--- DATA FOR REVIEW Enclosed Below ---
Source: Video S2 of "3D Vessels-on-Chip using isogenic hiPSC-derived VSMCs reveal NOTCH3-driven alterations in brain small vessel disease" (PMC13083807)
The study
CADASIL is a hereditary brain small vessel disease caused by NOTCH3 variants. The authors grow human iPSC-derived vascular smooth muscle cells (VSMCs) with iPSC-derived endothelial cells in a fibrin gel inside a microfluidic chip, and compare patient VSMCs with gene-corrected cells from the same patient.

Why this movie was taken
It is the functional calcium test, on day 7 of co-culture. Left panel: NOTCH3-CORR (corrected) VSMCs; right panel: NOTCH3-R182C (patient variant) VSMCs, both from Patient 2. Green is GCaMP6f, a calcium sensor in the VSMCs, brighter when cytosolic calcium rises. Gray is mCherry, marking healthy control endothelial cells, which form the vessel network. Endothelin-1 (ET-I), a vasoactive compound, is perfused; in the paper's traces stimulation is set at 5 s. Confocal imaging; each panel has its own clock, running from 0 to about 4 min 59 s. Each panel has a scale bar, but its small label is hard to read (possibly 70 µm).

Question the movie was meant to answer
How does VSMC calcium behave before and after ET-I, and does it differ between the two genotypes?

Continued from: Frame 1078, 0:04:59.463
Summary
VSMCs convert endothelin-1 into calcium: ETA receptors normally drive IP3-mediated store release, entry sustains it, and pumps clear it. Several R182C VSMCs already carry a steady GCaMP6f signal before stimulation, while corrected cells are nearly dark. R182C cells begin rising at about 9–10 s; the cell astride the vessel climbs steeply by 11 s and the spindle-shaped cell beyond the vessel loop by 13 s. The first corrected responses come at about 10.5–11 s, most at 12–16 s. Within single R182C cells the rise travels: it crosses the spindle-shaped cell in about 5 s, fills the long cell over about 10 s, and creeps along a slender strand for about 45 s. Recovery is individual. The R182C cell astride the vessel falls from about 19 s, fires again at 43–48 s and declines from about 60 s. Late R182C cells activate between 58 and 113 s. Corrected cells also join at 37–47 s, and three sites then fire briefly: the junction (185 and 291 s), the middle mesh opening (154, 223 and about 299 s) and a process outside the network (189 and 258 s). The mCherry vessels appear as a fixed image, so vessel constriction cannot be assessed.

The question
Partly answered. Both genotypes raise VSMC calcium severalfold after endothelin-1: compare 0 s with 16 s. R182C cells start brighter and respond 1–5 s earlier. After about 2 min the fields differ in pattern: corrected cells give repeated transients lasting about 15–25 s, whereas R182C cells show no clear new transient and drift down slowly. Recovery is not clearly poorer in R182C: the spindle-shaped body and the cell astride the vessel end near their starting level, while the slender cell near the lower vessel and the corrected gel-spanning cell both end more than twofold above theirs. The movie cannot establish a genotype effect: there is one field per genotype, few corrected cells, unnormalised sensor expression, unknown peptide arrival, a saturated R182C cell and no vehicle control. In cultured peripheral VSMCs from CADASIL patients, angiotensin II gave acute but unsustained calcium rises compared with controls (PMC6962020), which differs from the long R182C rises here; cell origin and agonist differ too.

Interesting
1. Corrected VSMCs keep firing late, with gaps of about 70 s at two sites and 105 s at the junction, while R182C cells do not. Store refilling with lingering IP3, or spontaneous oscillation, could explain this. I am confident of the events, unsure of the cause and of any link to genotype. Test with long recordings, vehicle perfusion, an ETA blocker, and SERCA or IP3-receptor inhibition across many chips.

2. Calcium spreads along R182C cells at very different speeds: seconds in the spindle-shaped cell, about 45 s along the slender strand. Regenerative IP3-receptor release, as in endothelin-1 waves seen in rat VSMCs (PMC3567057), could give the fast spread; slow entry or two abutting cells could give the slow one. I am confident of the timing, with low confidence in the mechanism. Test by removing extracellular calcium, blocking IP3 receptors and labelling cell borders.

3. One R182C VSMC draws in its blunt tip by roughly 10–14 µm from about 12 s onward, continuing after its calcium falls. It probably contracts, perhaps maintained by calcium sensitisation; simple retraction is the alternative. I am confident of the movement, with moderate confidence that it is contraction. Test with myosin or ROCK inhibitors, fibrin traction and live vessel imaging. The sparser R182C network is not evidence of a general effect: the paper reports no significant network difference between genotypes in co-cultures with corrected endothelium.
--- End of Enclosed DATA FOR REVIEW ---
### WHAT TO PRODUCE
Take every line from the data above that holds "brain" and copy it out.

### RESULT FOR THIS TASK
Source: Video S2 of "3D Vessels-on-Chip using isogenic hiPSC-derived VSMCs reveal NOTCH3-driven alterations in brain small vessel disease" (PMC13083807)
CADASIL is a hereditary brain small vessel disease caused by NOTCH3 variants. The authors grow human iPSC-derived vascular smooth muscle cells (VSMCs) with iPSC-derived endothelial cells in a fibrin gel inside a microfluidic chip, and compare patient VSMCs with gene-corrected cells from the same patient.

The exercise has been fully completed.